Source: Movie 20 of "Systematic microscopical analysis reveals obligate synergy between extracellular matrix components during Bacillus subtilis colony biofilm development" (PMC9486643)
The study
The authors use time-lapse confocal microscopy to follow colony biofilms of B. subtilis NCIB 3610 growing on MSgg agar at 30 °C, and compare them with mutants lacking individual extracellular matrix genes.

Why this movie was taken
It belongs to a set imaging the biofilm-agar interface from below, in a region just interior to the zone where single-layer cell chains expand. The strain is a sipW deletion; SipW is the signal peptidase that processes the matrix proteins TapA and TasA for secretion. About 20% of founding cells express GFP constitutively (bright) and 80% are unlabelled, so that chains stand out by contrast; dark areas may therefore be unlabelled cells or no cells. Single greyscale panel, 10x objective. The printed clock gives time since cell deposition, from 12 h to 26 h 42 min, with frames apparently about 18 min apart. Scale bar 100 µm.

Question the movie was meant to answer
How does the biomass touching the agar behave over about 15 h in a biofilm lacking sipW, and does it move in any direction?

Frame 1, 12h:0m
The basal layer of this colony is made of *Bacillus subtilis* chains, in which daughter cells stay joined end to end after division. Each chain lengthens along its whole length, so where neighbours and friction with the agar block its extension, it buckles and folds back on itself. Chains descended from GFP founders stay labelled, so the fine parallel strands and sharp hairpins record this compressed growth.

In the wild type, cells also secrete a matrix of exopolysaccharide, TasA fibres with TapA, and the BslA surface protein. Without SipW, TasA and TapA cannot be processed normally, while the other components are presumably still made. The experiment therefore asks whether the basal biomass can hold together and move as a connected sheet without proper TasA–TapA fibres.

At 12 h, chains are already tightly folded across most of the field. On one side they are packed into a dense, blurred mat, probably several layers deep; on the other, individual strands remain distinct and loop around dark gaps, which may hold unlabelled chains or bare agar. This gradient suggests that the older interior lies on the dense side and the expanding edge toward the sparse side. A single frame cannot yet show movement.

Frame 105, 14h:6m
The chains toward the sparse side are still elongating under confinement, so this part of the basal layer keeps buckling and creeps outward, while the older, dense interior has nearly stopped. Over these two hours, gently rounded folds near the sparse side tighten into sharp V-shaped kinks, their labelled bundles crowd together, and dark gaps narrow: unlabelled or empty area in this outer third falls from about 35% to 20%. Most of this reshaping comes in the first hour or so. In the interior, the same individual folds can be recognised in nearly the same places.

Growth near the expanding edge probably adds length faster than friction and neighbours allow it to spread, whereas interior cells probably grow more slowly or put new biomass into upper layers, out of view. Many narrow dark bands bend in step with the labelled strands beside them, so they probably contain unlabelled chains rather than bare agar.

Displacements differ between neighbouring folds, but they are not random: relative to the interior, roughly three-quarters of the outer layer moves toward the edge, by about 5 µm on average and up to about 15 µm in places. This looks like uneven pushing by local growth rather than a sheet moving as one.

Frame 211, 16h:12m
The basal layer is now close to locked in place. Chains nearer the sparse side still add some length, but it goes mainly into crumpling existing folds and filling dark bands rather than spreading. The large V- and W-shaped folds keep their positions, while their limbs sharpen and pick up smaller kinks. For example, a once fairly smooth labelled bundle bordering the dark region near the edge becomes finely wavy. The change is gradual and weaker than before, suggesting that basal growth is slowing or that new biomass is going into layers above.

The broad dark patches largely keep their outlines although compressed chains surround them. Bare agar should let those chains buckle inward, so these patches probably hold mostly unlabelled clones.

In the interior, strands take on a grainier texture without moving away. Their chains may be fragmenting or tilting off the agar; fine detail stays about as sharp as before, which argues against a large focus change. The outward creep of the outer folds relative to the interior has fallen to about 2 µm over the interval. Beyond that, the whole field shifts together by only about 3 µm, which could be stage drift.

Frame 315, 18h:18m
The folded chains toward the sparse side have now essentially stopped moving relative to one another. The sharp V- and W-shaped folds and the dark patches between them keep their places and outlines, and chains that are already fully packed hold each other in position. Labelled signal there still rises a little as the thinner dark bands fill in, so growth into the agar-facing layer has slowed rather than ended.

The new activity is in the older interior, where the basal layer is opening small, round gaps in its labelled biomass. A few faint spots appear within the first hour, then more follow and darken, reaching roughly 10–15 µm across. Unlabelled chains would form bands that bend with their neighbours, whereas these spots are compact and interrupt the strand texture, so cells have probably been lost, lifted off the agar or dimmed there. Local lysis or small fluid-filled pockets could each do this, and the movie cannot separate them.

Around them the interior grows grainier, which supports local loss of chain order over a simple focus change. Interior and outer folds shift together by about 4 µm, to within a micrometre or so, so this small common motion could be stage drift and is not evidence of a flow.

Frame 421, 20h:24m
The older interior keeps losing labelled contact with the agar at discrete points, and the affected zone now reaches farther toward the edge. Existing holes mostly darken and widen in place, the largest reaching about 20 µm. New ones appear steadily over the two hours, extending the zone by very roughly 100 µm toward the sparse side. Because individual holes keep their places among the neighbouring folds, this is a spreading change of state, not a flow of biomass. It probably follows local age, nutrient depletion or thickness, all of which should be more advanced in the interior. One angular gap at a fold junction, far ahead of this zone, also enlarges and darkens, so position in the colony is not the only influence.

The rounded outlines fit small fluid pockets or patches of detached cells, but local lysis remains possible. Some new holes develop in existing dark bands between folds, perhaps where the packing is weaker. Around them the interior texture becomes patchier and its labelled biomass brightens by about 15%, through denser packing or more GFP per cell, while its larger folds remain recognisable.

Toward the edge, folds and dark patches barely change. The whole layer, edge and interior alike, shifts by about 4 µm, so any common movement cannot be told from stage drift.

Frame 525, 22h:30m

BRIEF
From the records above, quote only the lines running from the line with "Frame 1, 12h:0m" to the line with "The basal layer of", both lines included.

ANSWER BOX
Frame 1, 12h:0m
The basal layer of this colony is made of *Bacillus subtilis* chains, in which daughter cells stay joined end to end after division. Each chain lengthens along its whole length, so where neighbours and friction with the agar block its extension, it buckles and folds back on itself. Chains descended from GFP founders stay labelled, so the fine parallel strands and sharp hairpins record this compressed growth.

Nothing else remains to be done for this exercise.